121.840 Welles, Sumner/8: Telegram

The Chargé in France (Murphy) to the Secretary of State

196. The Havas Agency gave out this afternoon the following semi-official statement of the French Government’s views.

“The purpose of the mission with which Mr. Welles has just been charged is clearly understood in Paris. This initiative is connected with that taken by the President of the United States in December in sending Mr. Myron Taylor as personal ambassador near the Pope.5

Mr. Sumner Welles can be sure of being received in France with the same sentiments as those inspired by the various messages of the President of the United States.

At the same time it is learned that the Secretary of State, Mr. Cordell Hull, is engaged in conversations with certain neutral states relative to the economic organization of the world after the war.6

Informed circles emphasize that these two American initiatives are essentially distinct and apart. While Mr. Sumner Welles is sent to those countries that are belligerents, not as a mediator or even as a messenger between the different capitals but to make a general report to Washington on war conditions, Mr. Cordell Hull is consulting the neutrals on the future organization of peace. These are two separate fields, as M. Daladier7 clearly pointed out in his speech in the Senate at the end of December.

[Page 6]

England and France actually seek by victory of their arms to obtain “material and positive guarantees” of peace without which no stable organization of international relations could be established, either in the political or economic field. These are the preliminary conditions to all negotiations and it is this aspect of the problem that Mr.
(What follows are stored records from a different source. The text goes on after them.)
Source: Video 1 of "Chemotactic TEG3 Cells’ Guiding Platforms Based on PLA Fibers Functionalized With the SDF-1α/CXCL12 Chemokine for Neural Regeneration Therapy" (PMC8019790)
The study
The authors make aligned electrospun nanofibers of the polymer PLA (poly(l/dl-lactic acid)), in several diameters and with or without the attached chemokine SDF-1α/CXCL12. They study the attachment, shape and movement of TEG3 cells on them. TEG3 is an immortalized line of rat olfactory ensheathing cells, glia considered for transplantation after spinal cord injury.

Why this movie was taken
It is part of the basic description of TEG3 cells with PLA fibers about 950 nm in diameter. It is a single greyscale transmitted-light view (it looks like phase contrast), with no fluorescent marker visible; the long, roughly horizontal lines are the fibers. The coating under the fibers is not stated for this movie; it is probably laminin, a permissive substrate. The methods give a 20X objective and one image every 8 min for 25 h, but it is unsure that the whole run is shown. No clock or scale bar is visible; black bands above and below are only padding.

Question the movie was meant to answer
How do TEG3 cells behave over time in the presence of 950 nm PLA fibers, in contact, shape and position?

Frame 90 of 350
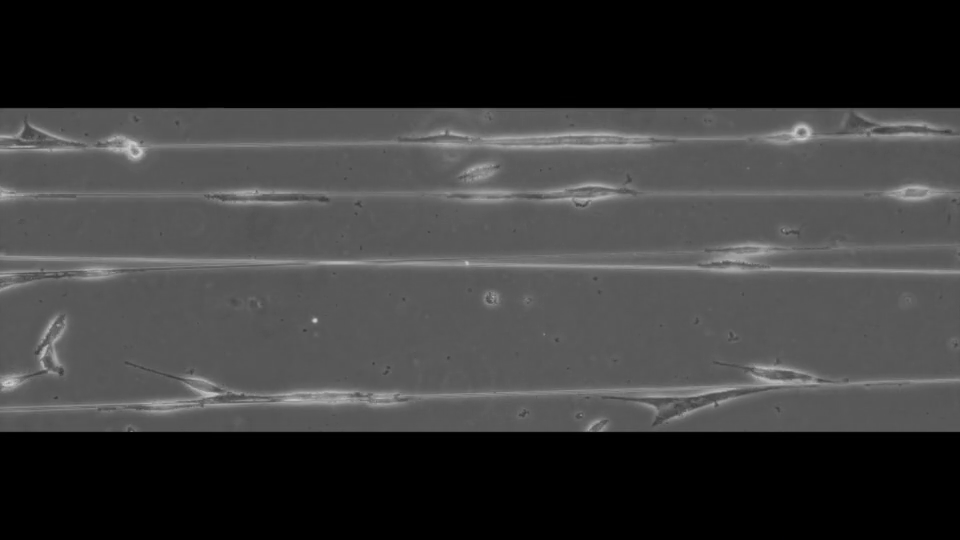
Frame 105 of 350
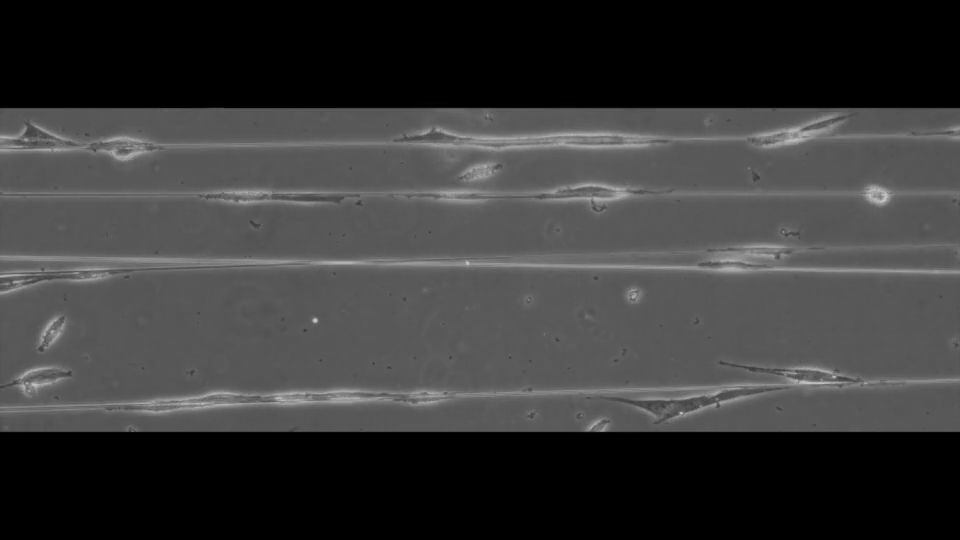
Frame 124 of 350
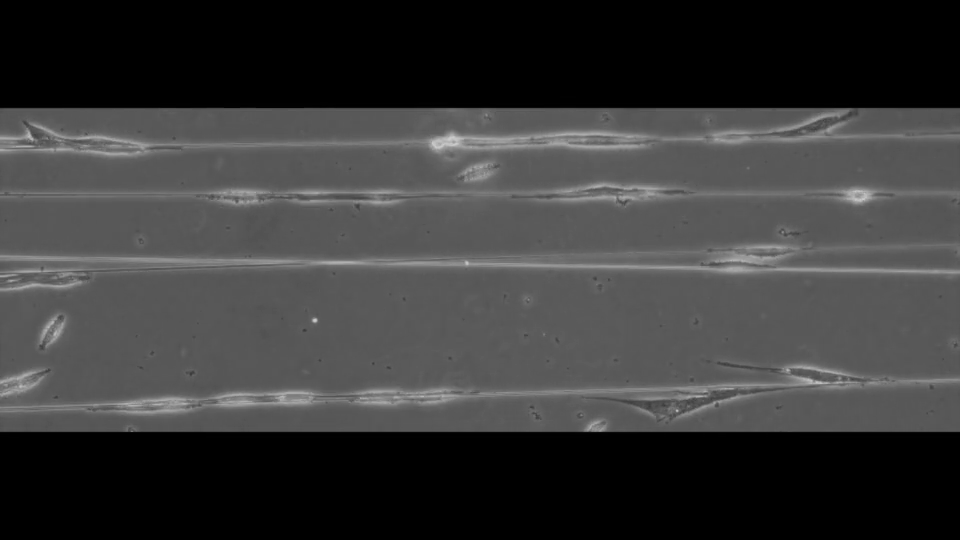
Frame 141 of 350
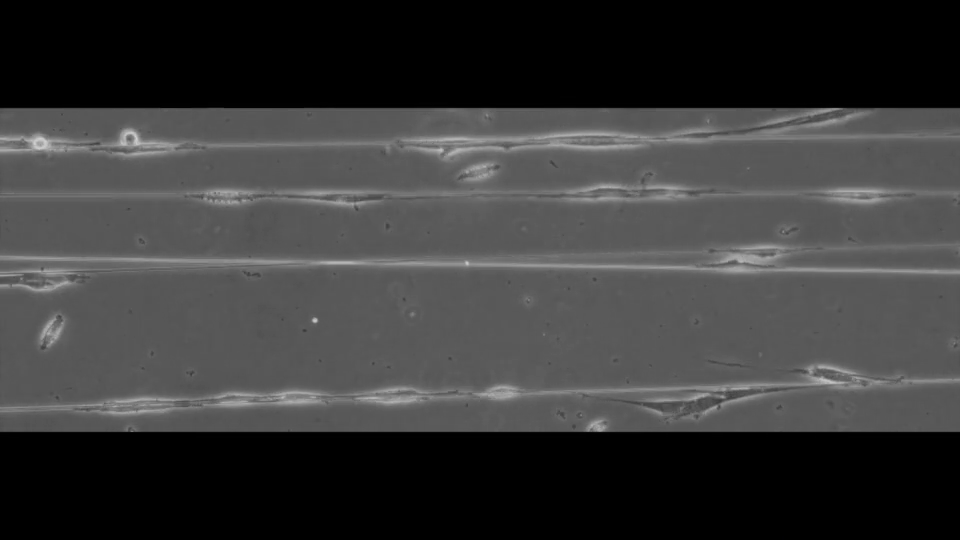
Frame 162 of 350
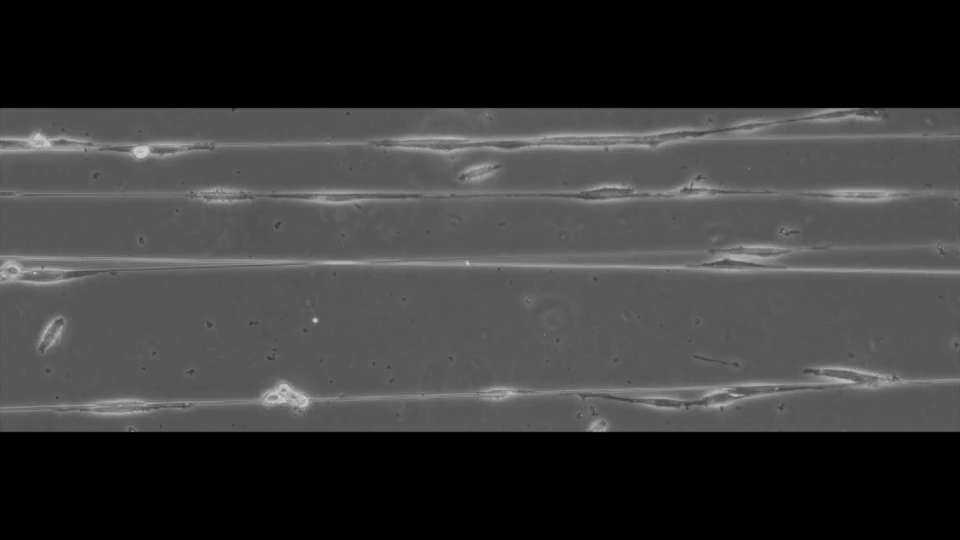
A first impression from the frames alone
The hook-shaped tag switches sides of the fiber and back, so the cell or its surface may turn around the fiber. Seen: the tag lies on one side of the fiber up to about 130, stands on the opposite side from 140 to 162, and is back on the first side by 181, where it stays. Over the same period it moves along the fiber by more than a cell length, then slips partly back after about 250. The notes report the travel but not the switch. Inference: if the tag is fixed to the cell, the cell rolled or spiralled around a fiber far thinner than itself. If it is only held by the surface, the cortex carried it over the cell. A protrusion replaced on the other side is also possible. Circumferential movement is invisible in a flat projection, so a tag of this kind is a rare readout.

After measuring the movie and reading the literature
Hooked tag on a cell flips fiber sides
In one movie, a small hook riding on one glial cell swings to the other side of a thin fiber and back once, with a weaker earlier swing, but whether the cell turned around the fiber or a stuck scrap of debris simply flopped over could not be decided.

A cell on a thin fiber could turn around it unseen, because a flat image hides that motion. The tests that would settle it, depth imaging and several fixed marks on the cell, cannot be run here. What follows is one tag in one movie.

The switch is real. The file contains 147 distinct images and drift is about 2 px. Dark pixels beyond the halo put the hook below in 14 of 15 images at frames 90-124, above in 13 of 14 at 131-162, and below in 70 of 71 from 181 to the end. At 126-129 and 165-179 it shows on neither side and lies over the cell. A stricter threshold keeps 9 of 14, 6 of 15 and 31 of 71, with no reversal between 90 and 179. A probable earlier excursion at 50-62 is visible by eye but not detected by the count.

It is probably one object. Mirroring the hook across the fiber gives the best mean match, 0.52 against 0.41-0.45 for other orientations, and is best for 35 of 40 below images but only 5 of 9 above images. It travels about 190 px with cells, so it is not an end of the stationary fiber.

Whether the cell turned remains untested. For a passive flap, the return goes back and forth before settling, and the hook also rocks early in the movie. Loose debris in Video 2 drifts and turns freely, though that is only an analogy. Against a simple flap, the visible stem ends near row 189 when above and row 195 when below, so its foot may move across a cell about 9 px wide. The halo center also shifts by 1-2 px toward the hook side. This shift is gradual and within the ordinary variation along the fiber, and the halo edges are stable. The outline has no positive control, so it neither proves nor excludes turning. A push by a parting neighbor is also possible. I put a flapping scrap at about 50% and turning of cortex or cell at 28%.

Neither of two other movies shows a second case, but neither has a comparable tag. The passages read, all four figures and both supplementary figures do not report it. The nearest paper opened, PMC10497540, already shows leading edges coiling on suspended fibers in 3D, and transport of surface-bound beads is known. What would be new is a cell body turning back and forth, which one hook cannot establish. Several small beads on one cell, imaged in 3D, would tell: all shift together only if the cell turns.

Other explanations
Local cortex or a twisting process carries the foot around the cell, about 18%. For: the difference in where the stem disappears, rows 189 and 195. Against: the back-and-forth return; the halo hides the stem between those rows.
Whole cell rolls about the fiber, about 10%. For: mirror symmetry, slow dwell, halo-center shift of 1-2 px. Against: upper and lower halo edges stay at rows 187-190 and 195-198. The shift is gradual, continues to 205 with the hook already below, is no larger than the change over time at several fixed columns along this fiber (SD 0.5-2 px), and may include the hook's own halo. The outline test has no positive control and would miss the turning of a round cell.
Push by a neighbor, about 10%. For: the switch at 124-131 comes as two overlapping cells start to part; the earlier probable excursion follows activity of a rounding neighbor. Against: no such contact seen on the return.
Protrusion lost and replaced on the other side, about 7%. For: mirroring is best in only 5 of 9 above images. Against: tag seen over the cell between sides.
Loose end of the main fiber, about 2%. Against: it travels about 190 px.
Something else, about 3%. Splice or drift as the cause is excluded by checks.

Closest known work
PMC10497540, passages opened, the nearest: ruffles and leading edges coil around suspended fibers in both directions, a near-full turn in about 350 s, in 3D light-sheet; also a Schwann cell process spiralling on an axon. Same: circumferential motion on thin fibers. Differs: leading edges in 3D; here a tag on a cell body in one plane, tens of minutes. Left as new: only a possible back-and-forth turn of the cell body or its cortex, unproven.
PMC5299216, passages opened: a bead on the lamellipodial surface is carried rearward by actin flow. Same: a surface object is transported by a cell. Differs: flat lamellipodium, controlled bead, no fiber.
PMC12582641, abstract opening only: cell-body rotation in crawling keratocytes, no fiber.
PMC9982589, abstract opening only: migration on single suspended fibers; no tag readout in the abstract.

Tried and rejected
Withdrawn from my first version: that the stem meets the cell near the fiber axis on both sides (the visible stem ends at different rows); that the outline is unchanged (edges stable, center moves 1-2 px); that the Video 2 rod is a tethered scrap (it drifts in freely at 56-60); that the mirror match equals the match within one side (weaker on the larger set).
Failed or weak measurements: deep-threshold labeling of the hook; local fiber-row estimates; rod segmentation, 87 of 303 frames; reach detector, blank in many images.
Splicing and drift tested and rejected as causes. No scale bar, so sizes stay in pixels. Six searches returned no tag-based readout of cell-body turning on fibers.

Sumner Welles is charged with studying.

The economic or other plans that could be envisaged in the course of the exchange of views that the Department of State is engaged in which [with] the neutrals could be realized in concrete form only if the recurring menaces to peace of which the English Laborites spoke in their recent proclamation are definitely eliminated from the horizon.

It is evident from the French point of view that the constant peril of a Germany that periodically subjects Europe to war crises for purely political and imperialistic reasons must be wiped out before the world of the future can take contractual form.”

Murphy
  1. See pp. 123 ff.
  2. See pp. 117 ff.
  3. Edouard Daladier, French Premier, Minister of War, and Minister for Foreign Affairs.